Shaka fled into the wider world, which was divided between two Nguni kingdoms – Mthethwa led by King Dingiswayo and the Ndwandwe under King Zwide – who were already locked in a deadly rivalry that would explode into a broader conflict, the Mfecane – the Crushing. Aged twenty-two, Shaka joined King Dingiswayo of the Mthethwa, who, declaring ‘there should be one great king to exercise control over the little ones’, recognized the potential in the bastard prince and promoted him to commander; Shaka soon became known as Dingiswayo’s Hero. Together they plotted for Shaka to seize the Zulu chiefdom. In 1816, when his father visited, Shaka arranged the bewitchment, a powerful tool in Nguni society, that led to Senzangakona’s death.
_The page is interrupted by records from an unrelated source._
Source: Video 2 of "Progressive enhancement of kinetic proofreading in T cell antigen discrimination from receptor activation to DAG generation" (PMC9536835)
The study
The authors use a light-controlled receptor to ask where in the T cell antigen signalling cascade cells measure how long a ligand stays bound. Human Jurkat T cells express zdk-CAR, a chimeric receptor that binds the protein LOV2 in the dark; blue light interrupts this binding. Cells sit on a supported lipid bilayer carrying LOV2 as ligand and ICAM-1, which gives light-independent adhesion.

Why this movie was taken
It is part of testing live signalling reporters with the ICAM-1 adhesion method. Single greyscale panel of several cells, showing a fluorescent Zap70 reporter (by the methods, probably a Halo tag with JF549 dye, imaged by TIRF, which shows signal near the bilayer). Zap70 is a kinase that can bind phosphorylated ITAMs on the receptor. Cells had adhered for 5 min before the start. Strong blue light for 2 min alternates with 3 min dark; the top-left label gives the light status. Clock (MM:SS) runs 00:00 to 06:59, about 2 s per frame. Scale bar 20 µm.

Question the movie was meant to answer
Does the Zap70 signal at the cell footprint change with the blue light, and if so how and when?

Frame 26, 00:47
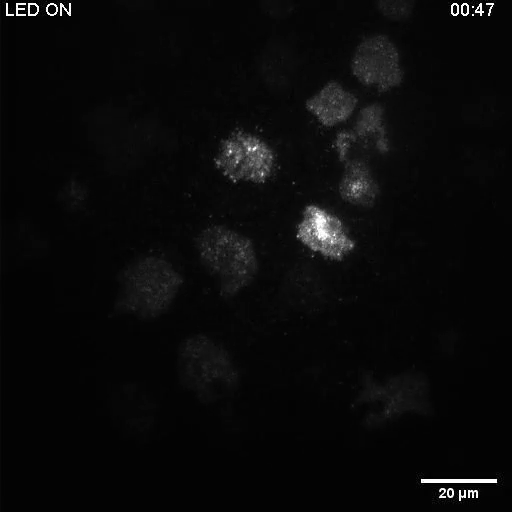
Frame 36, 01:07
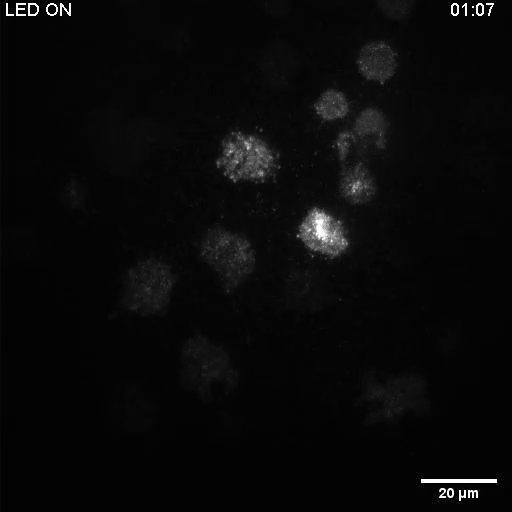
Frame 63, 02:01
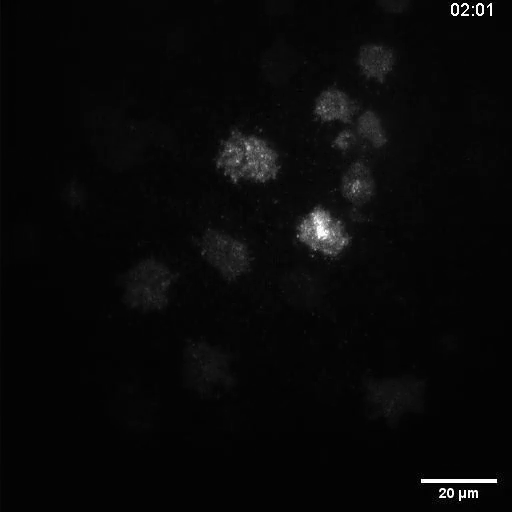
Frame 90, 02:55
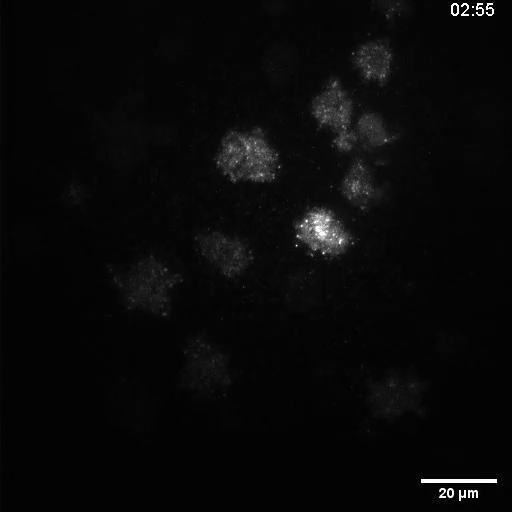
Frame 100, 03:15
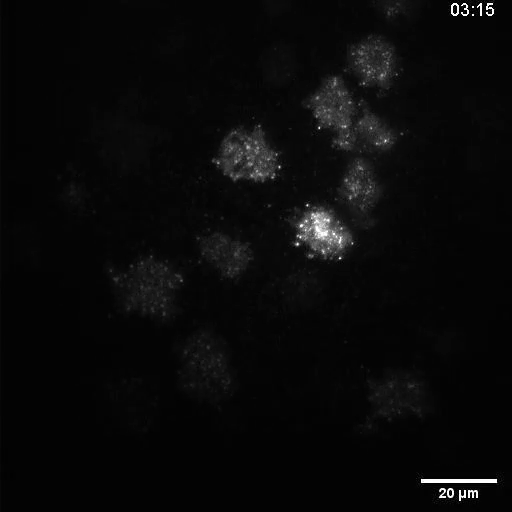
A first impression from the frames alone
Footprints collapse late and fairly abruptly, about a minute after light onset, with similar delays in the same cells in both pulses. Seen: Zap70 puncta fade within tens of seconds, but these footprints stay spread and then shrink over roughly 10-20 s. The angular cell does this at about 00:47-01:07 and the top-right cell at about 00:50-01:07. In pulse two the top-right cell shrinks mainly between 05:45 and 06:09, and the angular cell rounds by about 06:09. Established: T cell spreading depends on actin driven by receptor signalling. Inference: spread area does not follow docked Zap70 in proportion. A slower intermediate (LAT/SLP-76 complexes, diacylglycerol, Rac, active integrin) may decay until cortical tension wins at a threshold, giving a second, longer memory of ligand loss downstream of Zap70. Repetition within a cell hints at a cell-specific delay.

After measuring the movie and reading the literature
T cells let go late after ligand loss
When light cut T cells off from their ligand, the docked Zap70 signal half faded within about 16 seconds but the spread footprint reached half of its shrinkage only at about 45 seconds, later than Zap70 in all 9 measured cells of this movie in both light pulses.

T cells spread on a surface while their receptors signal. Here light stops ligand binding, and the Zap70 label also outlines the footprint, so letting go can be timed. What drives it cannot be tested here: no light-insensitive ligand, actin label or inhibitor is in the set.

The delayed shrinkage is real. The top-right cell falls from 198 to 74 µm2 in the first pulse and 184 to 67 in the second; the angular cell from 160 to 57 and 135 to 71. Area reached half-loss later than Zap70 in 9 of 9 cells in both pulses, at three thresholds, with medians near 45 s against 12-16 s. Drift is negligible and area and signal recover in the dark.

The first reader overstated how sudden it is: the fall was completed within 20 s in 0 of 18 cell-pulses. In the two named cells it takes about 28-48 s. The early plateau shortens with a fixed threshold; the midpoint lag stays.

The same-cell delay is suggestive. In this movie it is not significant with adaptive thresholds (rho 0.55 and 0.59) but is with the fixed one (0.86). The LAT movie supports it (19 cells, 0.52, p=0.02); the 8 DAG cells do not (-0.27). All 36 cells give r=0.35, p=0.02. The amount of loss repeats better than its timing.

The interpretation survives in part. Area does not follow Zap70 in proportion. But in sister movies LAT clusters and DAG are half lost by 16-20 s, while area reaches half-loss at 32-46 s; area was later in 17 and 18 of 19 LAT cells and 7 of 8 DAG cells. So those two proposed intermediates do not alone carry the delay. Actin, Rac or integrin may, or plain mechanics: the ligand bonds are adhesive and cells detach without ICAM-1. A threshold is not established. During respreading, Zap70 puncta lag area in this movie, which a simple slow filter of Zap70 would not give.

The source passages and Figures 2-5 that I read do not measure area. Figure 2D shows smaller inactive footprints, and a supplement legend mentions cytoskeletal rearrangement after inactivation. The same laboratory's 2019 paper plots light-gated area as a population mean. New is the order of timing against three reporters, and tentatively the per-cell timing. The decisive test is RICM area with F-actin while a kinase inhibitor stops signalling and ligand bonds are kept.

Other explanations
1. Mechanical release (about 30 %): zdk-CAR/LOV2 bonds are themselves adhesive; with them gone only ICAM-1 holds and the cell relaxes without signalling memory. For: the authors say cells detach without second adhesion. Against: LOV2 lifetime is 3.3 s but shrinkage peaks at about 35-70 s in A, B and H. Not decisive, because peeling can also lag; untested here.
2. Direct blue-light effect (about 5 %): against, area recovers and two pulses match; the 2019 paper saw no light-driven DAG change without LOV2, but I found no area data for that control. Untested in this set.
3. Segmentation or dimming artefact (under 5 %): 9/9 later at three thresholds and visible by eye.
4. For same-cell delay, uneven light (about 5-10 %): timing is unrelated to field position, partial 0.66.
5. Area in proportion to Zap70 (under 5 %): excluded by the lag.

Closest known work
NEAREST, opened by passages: PMC6488292 (Tischer and Weiner 2019), same receptor and light control. Fig 1 supplement 2 and its Video 5 plot RICM cell area (31 cells, mean): larger area with longer ligand half-life, and 'cells spread onto the SLBs in a blue-light-gated fashion'. It also says footprints are small when cells are not stimulated and no passive antibody is used. Same: area is light-gated. Different: antibody adhesion. Left as new: the timing of contraction relative to Zap70, LAT and DAG under ICAM-1, and the tentative per-cell timing; the passages I read do not give these, but I could not see that figure or video, so its traces might contain the lag.
Not opened, abstracts only: PMC9718779, LAT condensate onset delay and lifetime; PMC6426652, antigen unbinding and actin flow at steady state; PMC4657482, early spreading on pMHC.

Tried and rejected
One script returned no output and was rerun. Proportional, 1-3 stage lag and threshold models compared: proportional rejected, threshold not identifiable. '10-20 s collapse' rejected: 0 of 18. Against a cell-specific delay: Video 2 p=0.13 and 0.10 with adaptive thresholds, DAG cells rho -0.27. What repeats between pulses most strongly in Video 2 is the amount of loss (rho 0.83), not its timing. Against Zap70 setting the clock: a cell's area t50 is unrelated to its Zap70 t50 (rho -0.03), weakly to LAT (0.33, p=0.04). Two LAT cells in pulse 1 and one in pulse 2, and one DAG cell in each pulse, did not show later area. DAG cells are mostly too dim to segment (8 passed of 37). In the dark, area rises slightly before Zap70 puncta in Video 2 (t50 70 against 83 s) and after LAT and DAG in theirs, so area is not simply the slower variable in both directions.

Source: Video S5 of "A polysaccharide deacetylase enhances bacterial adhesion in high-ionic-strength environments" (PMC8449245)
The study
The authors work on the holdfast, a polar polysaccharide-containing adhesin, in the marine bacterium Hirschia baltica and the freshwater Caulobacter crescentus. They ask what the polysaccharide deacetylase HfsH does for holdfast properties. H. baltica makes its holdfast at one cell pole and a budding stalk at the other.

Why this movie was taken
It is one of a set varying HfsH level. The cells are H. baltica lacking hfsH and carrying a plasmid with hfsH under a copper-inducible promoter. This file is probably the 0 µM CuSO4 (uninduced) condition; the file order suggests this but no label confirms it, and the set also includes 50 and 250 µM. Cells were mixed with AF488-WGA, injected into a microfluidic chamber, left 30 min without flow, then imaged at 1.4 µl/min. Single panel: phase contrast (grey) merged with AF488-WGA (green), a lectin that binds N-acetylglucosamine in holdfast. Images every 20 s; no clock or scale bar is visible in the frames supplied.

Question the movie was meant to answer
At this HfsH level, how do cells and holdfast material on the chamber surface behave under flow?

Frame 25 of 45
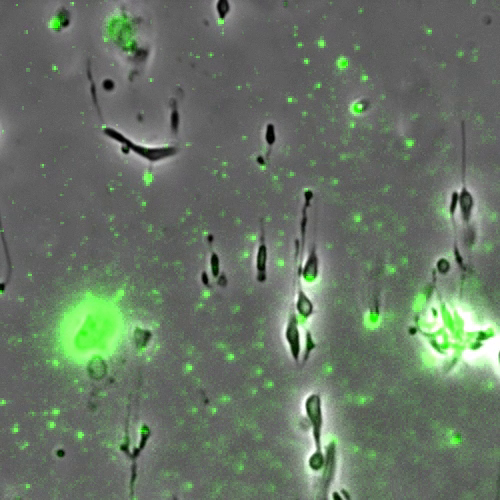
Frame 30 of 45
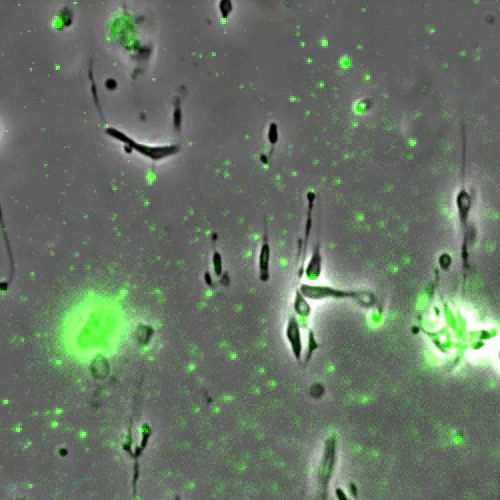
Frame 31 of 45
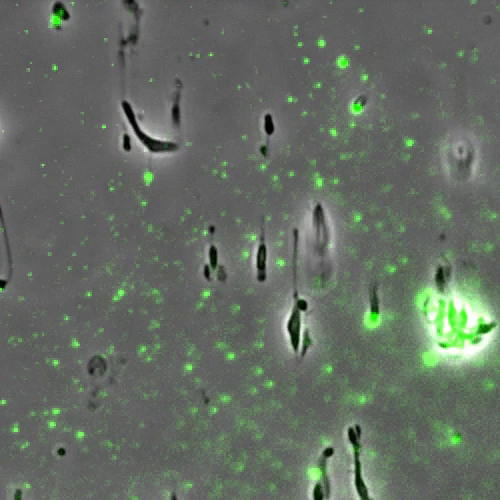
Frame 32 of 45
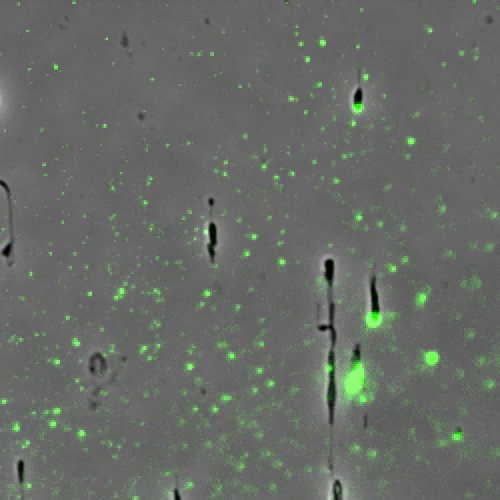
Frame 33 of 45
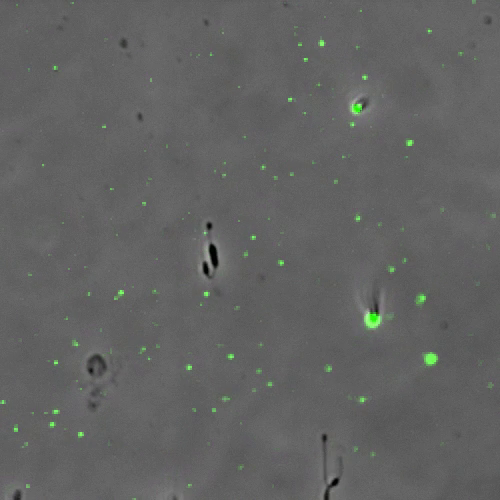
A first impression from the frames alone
A body lost with the halo leaves WGA spots where its upstream end had been: a missed candidate for cell-side failure. Seen: this body carries weak WGA on its upstream half, with two or three small WGA spots beside it, and it turned at frame 7 when the anchored cells swung into line. It disappears with the halo at frame 31. The spots remain in the same arrangement at frame 31 and can still be followed, dimmer, to the end. Inference: if one of these spots was its anchor, the link to the cell failed and the link to the surface held. That is opposite to most of the losses the notes could classify. The notes describe these spots only as possible halo residue or holdfast the halo had hidden, and do not connect them to this body.

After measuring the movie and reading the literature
Lost body was probably not anchored at spots
One dark body that washes away does leave glowing sugar spots where it had been, but the spots stayed fixed on the glass while the body slid past the brightest of them without turning, so they are more likely ordinary surface residue than its torn-off anchor.

Two tests that would settle this cannot be run: the halo hides spot A before frame 7, and no membrane label shows whether cell remnants sit on it. What follows concerns one body in one movie.

A holdfast can fail at the glass or where it joins the cell. The first reader proposed that this body, beside the large WGA halo, failed on the cell side, because WGA spots remain where its upstream end had been.

The bare observation holds. Body and halo are present in frame 30 and gone in frame 31; four of four nearby spots keep their arrangement and remain, dimmer, to the end. Spot A is unchanged as the body leaves (ratio 0.97; 181 other spots, median 0.96).

The proposed link fares badly. With frames registered on distant spots, A is fixed to about one pixel from frame 7, while the body jumps about 12 px downstream at frame 7 and creeps about 10 px more. The weak WGA on its upstream half is at A's fixed position; the body later slides off it. It shows no net turn: in six of six sharp frames the best angle is zero. Blurred frames 2-6 cannot exclude a passing tilt. Spots B, C and D were in place before the jump. A third of random points near the halo lie within 8 px of some spot.

Some measurements point the other way. Only 6% of random points lie so near a spot as bright as A, and A outlasts more than 90% of control spots, which were not matched for brightness. A stretching, unresolved thread from A therefore stays possible.

What held the body is untested. A faint strand from a Y-shaped cell pair upstream lines up with its tip and vanishes with both at frame 31, but the strand's bead does not follow the body. The halo stays still while the body steps downstream at frame 25, which weakens the halo as its holder.

For contrast, in the 50 uM movie one of two touching polar spots stays to the end after its cells leave at frames 31-32: one clear case, in one of three other movies.

The paper already states the general result, holdfast on the chamber that cannot anchor cells, and Figure 4D shows it. Shedding and filament rupture under flow are published for Caulobacter mutants.

Conclusion: the spots persist, but this body is not evidence for cell-side failure.

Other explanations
1. Thread from A: a stretching WGA thread joined A to the body and snapped at the cell or within the thread; about 15%. For: the tip recedes from 7 px upstream of A to about 5 px downstream, A is bright and long-lived. Against: no lengthening green link is resolved, and A passes from inside the body to beyond its tip.
2. A was shed earlier by this body and no longer held it; about 12%. Not testable, because A is hidden before f7.
3. Rigid pivot at A, as the note suggests; about 3%. Against: translation without net rotation. A brief turn in f2-6 cannot be excluded.
What held the body is a separate question, compatible with the best explanation. Strand from the Y pair, about 40%: aligned and lost in the same 20 s interval; against, its bead does not follow the body, and many nearby objects go in that interval. Halo gel, about 25%: both jump at f7 and go at f31; against, the halo is still across f24/25 (351.5 to 351.3) while the body moves 4 px. Otherwise unknown, or A.
Artefact: the 2-px frame jitter was removed by registering on distant spots; green saturation limits only f1-6 near A.

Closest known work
Nearest: PMC8449245 (source, opened): the same strain and movie set; states that holdfast stays on the chamber while cells are lost. It does not treat this body. PMC5362036 (opened, passages; Sprecher 2017): C. crescentus hfsK, hfsH and hfaB under flow shed holdfast, and hfsK filaments stretch and rupture; another species, clearly imaged. PMC6707917 (opened, passages): hfa anchor mutants make but shed holdfast. PMC3689610 (abstract only): holdfast spreading on glass. Wan 2013 known only through citations in these papers. Left as new: nothing general; only the tracking of one body past a fixed spot.

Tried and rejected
Pivot at A: against, from tracking and template rotation. Spot change on body loss: none beyond controls. Strand pulls the body: null, not claimed. Strand contrast against random field positions: 14-31% of controls were as dark in f1-30, because they included cells; replaced by parallel lines and the loss at f31. Body embedded in halo: they decouple at f25. Two scripts failed on an import. A search for tethered buds under flow found nothing relevant. Not run: brightness-matched controls for A's persistence.

The king was succeeded by a younger son, Sigujana. Dingiswayo lent Shaka a regiment so that he was able to put Sigujana to death. His aunt Mnkabayi, acting as his regent, arranged his invitation to become nkosi of the small Zulu realm. Shaka danced the ukugiya, washed in the royal enclosure and then emerged to be hailed nkosi. But in 1818 Zwide attacked and killed Dingiswaya, telling Shaka, ‘Now I’ve removed your head, why don’t you just bring the whole body before me, or I’ll chuck the body into the River Thukela.’

‘The body had two heads like the great river snake Nkanyamba,’ replied Shaka. ‘You’re just too stupid to see the other one.’

Shaka expanded his own kingdom, training a new army using the methods he had developed with his patron: swift manoeuvring by intensively drilled regiments behind walls of shields, commanded by himself, to act like the horns of cattle in battles of envelopment. They used both the traditional long spear and the mace, but also a new short stabbing spear. They had no horses, which died after being bitten by the tsetse fly, and no rifles, which they disdained. Shaka demanded celibacy from his active troops, who were trained to fight barefoot, hardened by dancing on devil-thorns. Any disobedience was punished with death. Creating a hierarchical nation with his family at the top, and conquered nations further down, he fostered an esprit de corps in the Zulus, parading his amabutho – regiments – who danced in animal skins singing ‘You’re a wild animal! A leopard! A lion!’, believing they were the People of the Sky empowered by the gods and the spirits of ancestors. Witches could take control of a person by procuring snippets of the body, fingernails or hair or urine – so these had to be carefully disposed of. After battle, warriors risked contamination from their enemies, whose bodies were therefore disembowelled to cleanse the killer. No prisoners were taken. ‘Let no one remain alive,’ said Shaka, ‘not even a dog or a child on its mother’s back.’

In 1819, Shaka defeated King Zwide, who escaped to Mozambique.* The Zulu killed Zwide’s mother by sealing her in a hut with ravening hyenas.

Shaka moved on to new conquests. The king was not regarded as handsome – his head ‘peculiar’, his eyes red, with two prominent teeth and a way of laughing ‘outside his mouth’, his body unusually hirsute – and he was aware of it. ‘Though it’s said I’m in the habit of killing people, never will I kill you,’ he menacingly told a handsome warrior. ‘Were I to do so, Zulus would laugh at me, saying I’d killed you for being handsome and because I’m ugly.’ Later he ordered Europeans to bring him Macassar hair oil to dye his beard and hair black.

In his various capitals, he lived among hundreds of women – senior wives and his isigodlo of concubines, who styled their hair in topknots and wore short leather pleated skirts and carved ivory earplugs. Shaka ‘was a man of great feeling and used frequently from grief or excessive joy to burst into a crying fit’. He fathered no known children, though that may have been deliberate; those who got pregnant were ordered to abort or be killed. On most mornings, after being shaved, he came out and summoned his commanders and addressed the people. ‘Do you hear the king?’ shouted his courtiers.

‘Yes, Father!’ Healers (sangoma) and diviners (izangoma) were consulted to ‘smell out’ evil wizards: if they were clever, they divined Shaka’s wishes; but if they pointed out his favourites, he had the diviners killed. When he pointed with his staff saying, ‘Kill the wizards,’ the victims were dragged off to be impaled through their bowels and then smashed with a cudgel or had their necks broken, while women were strangled. ‘See vultures flying above,’ Shaka cried. ‘Wu! The birds of the king are hungry.’ He was said to have eviscerated a pregnant woman to ‘see how her child lay’ – stories that are told by more than one source and may have been true. The cruelties were becoming more capricious. His half-brothers Dingane and Mhlangana and his powerful aunt watched him closely. Even his mother Nandi, the Great She-Elephant (female monarch), questioned his excesses.